**The problem**
Find the string "study" in the listing and report every line that has it.

**Excerpted data**
○ ○ ○ ○
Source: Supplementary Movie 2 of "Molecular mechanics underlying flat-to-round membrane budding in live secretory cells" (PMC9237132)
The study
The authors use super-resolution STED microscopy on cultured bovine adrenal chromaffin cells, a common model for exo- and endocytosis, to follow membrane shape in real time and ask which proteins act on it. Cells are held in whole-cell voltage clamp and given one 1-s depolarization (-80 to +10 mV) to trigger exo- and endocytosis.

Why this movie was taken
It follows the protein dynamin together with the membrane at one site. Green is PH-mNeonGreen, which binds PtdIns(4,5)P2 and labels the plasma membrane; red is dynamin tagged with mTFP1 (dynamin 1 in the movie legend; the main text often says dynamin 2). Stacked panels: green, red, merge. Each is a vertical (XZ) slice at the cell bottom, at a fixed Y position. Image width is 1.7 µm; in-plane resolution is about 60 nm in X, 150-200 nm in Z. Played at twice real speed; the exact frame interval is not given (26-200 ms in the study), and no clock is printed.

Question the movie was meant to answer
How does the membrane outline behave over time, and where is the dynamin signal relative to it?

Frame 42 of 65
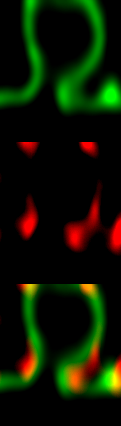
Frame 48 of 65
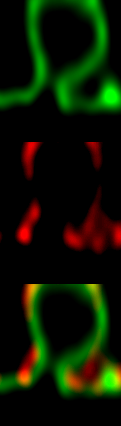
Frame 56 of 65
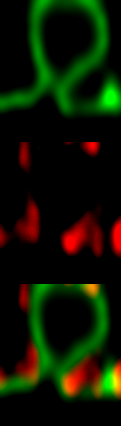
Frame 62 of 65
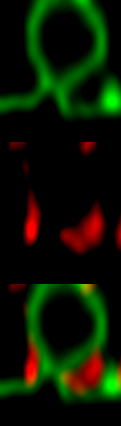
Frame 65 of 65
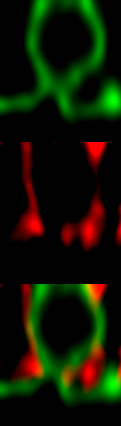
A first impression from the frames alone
Dynamin does not converge with the membranes; a gap of about 0.3 µm remains, and near-side dynamin sits below the pinch point. Frames show: the PH-labelled flanks merge from about frame 54, yet the facing dynamin edges stay roughly 0.3 µm apart to the end. On the near side, the bright dynamin in frames 54-57 lies at the lower lip, closer to the surface than the narrowest point, and in frames 59-65 its peak lies in the cytosolic pocket. Established knowledge: classical dynamin collars wrap a narrow neck directly. Inference: dynamin may act here from outside, on the wider lip or through actin, rather than as a tight ring at the narrowest point. A small population at the neck could be too dim to appear.

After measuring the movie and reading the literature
Visible dynamin stays beside the closing neck
In one movie of one membrane pit, the dynamin that can be seen moves in with the closing walls but is still about 0.3 µm apart when the walls touch, so it lies beside the neck, although a faint ring at the neck itself could be hidden.

A membrane pit in a chromaffin cell grows, then its two sides come together at the base. The first reader noted that dynamin on either side never meets, and that near-side dynamin lies below the narrowest point. This is one event in one movie; no other movie can test it.

First, what limits the claim. The channels have no calibration I could find, most red pixels are clipped to black, and a test of whether dynamin stops while the walls continue gave mixed answers. Measured by shortest distance, dynamin stalls at about 320-350 nm while the walls go from 272 to 195 nm. Measured along the same rows, dynamin keeps falling, from 437 to 367 nm, as the walls go from 332 to 285 nm. A late stall is therefore not established.

What is seen: with the walls merged, visible dynamin is still more than 200 nm apart in 13 of 13 frames, and more than 280 nm in 12 of 13 at the middle threshold or 9 of 13 at the lower one. The same measure finds the membrane merged from frame 54. Before that, dynamin clearly did converge, from about 510 to 340 nm along with the walls, so 'does not converge' is wrong for the movie as a whole.

Much of the gap is optics: one wall looks 183 nm thick, so two touching walls nearly fill it. Dynamin peaks sit 100-250 nm outside the walls late on, yet its inner edges often reach the wall, so some may be membrane-bound. Near-side dynamin is below the pinch by centroid in 13 of 13 frames, but only 3 of 13 frames have a peak more than 200 nm below, and its peak is not clearly below in frames 61-65. That part is near the Z resolution.

Cause is untested. A broad pool beside the neck fits best. A small hidden collar is quite possible: the authors note that energy transfer could dim dynamin near the membrane label, and show a dynamin spot at the pore with both colour orders. Action from the outer lip or through actin has no direct evidence here.

The source paper is the nearest result. Fig. 4c is this event, but its plotted distances end at about 240 and 190 nm, near frame 46-50. In 7 of 9 plotted events both distances end below resolution, and in Fig. 6f dynamin fuses at closure. Dynamin outside the membrane ring is already shown and stated. What remains new is one event with a residual gap that the plot leaves out.

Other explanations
1. A membrane-bound collar exists at the pinch but is unseen (clipping, background subtraction, deconvolution, few molecules, mTFP1-to-mNeonGreen FRET within ~10 nm). For: red is zero at the pinch and most pixels are clipped; authors concede FRET may underestimate dynamin; Supp. Fig. 8a,b shows a spot at the pore in both colour orders. Against: FRET cannot displace the visible peaks by 100-190 nm. Compatible with the best explanation; about 0.6 that some collar is present.
2. Slice effect: ring closes out of the fixed Y plane. For: single plane; dynamin ring patchy in XY (Fig. 4e). Against: the walls merge in this plane. About 0.2 as main cause.
3. Channel misregistration. For: ~140 nm Z preference early. Against: cannot alter a red-to-red gap; lowering red would put it further below the pinch. About 0.05 for the gap, 0.25 for the height claim.
4. Dynamin constricts from the outer lip or through actin, with no tight ring (the first reader's inference). For: the geometry; source model has actin and dynamin together at the base. Against: no force or actin measured; latrunculin A and cytochalasin D do not reduce this transition. About 0.1.

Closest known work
Nearest, opened: PMC9237132 (source). Same event, same flanking dynamin and inward motion; differs in stating convergence and not plotting the merged stage. What is left as new: in 1 event, visible dynamin still ~0.3 µm apart with the walls merged.
PMC11166961 (opened, passages): clathrin puncta flank and move with the constricting pore in the same cells (3 events), at base/pore; another protein.
PMC12526769 (opened, passages): dynamin 2 and PI4P at the pre-Ω pore; no stand-off mentioned in passages read.
PMC10761761 (opened, passages): review reusing the source figure.
Abstract only: PMC4386032 and PMC9127447 (Vps1 / dynamin 2 and actin bundling), PMC8437954 (helical collar).

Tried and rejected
Claim of a progressive late stall: dropped, because same-row distances show red falling with the walls (437 to 367 nm) in frames 54-65. The Spearman of -0.56 for frames 53-65 (13 non-independent frames) is not used as evidence. Automatic pinch path failed from frame 58 (false 14 nm red gaps), replaced by a fixed dividing line. Inner-edge membrane gap minus red gap rejected because blur closes the inner gap early. Global channel offset inconsistent over time, no correction applied. Reading scale from the Fig. 4c bar too uncertain.
○ ○ ○ ○
**Your solution**
The study
It follows the protein dynamin together with the membrane at one site. Green is PH-mNeonGreen, which binds PtdIns(4,5)P2 and labels the plasma membrane; red is dynamin tagged with mTFP1 (dynamin 1 in the movie legend; the main text often says dynamin 2). Stacked panels: green, red, merge. Each is a vertical (XZ) slice at the cell bottom, at a fixed Y position. Image width is 1.7 µm; in-plane resolution is about 60 nm in X, 150-200 nm in Z. Played at twice real speed; the exact frame interval is not given (26-200 ms in the study), and no clock is printed.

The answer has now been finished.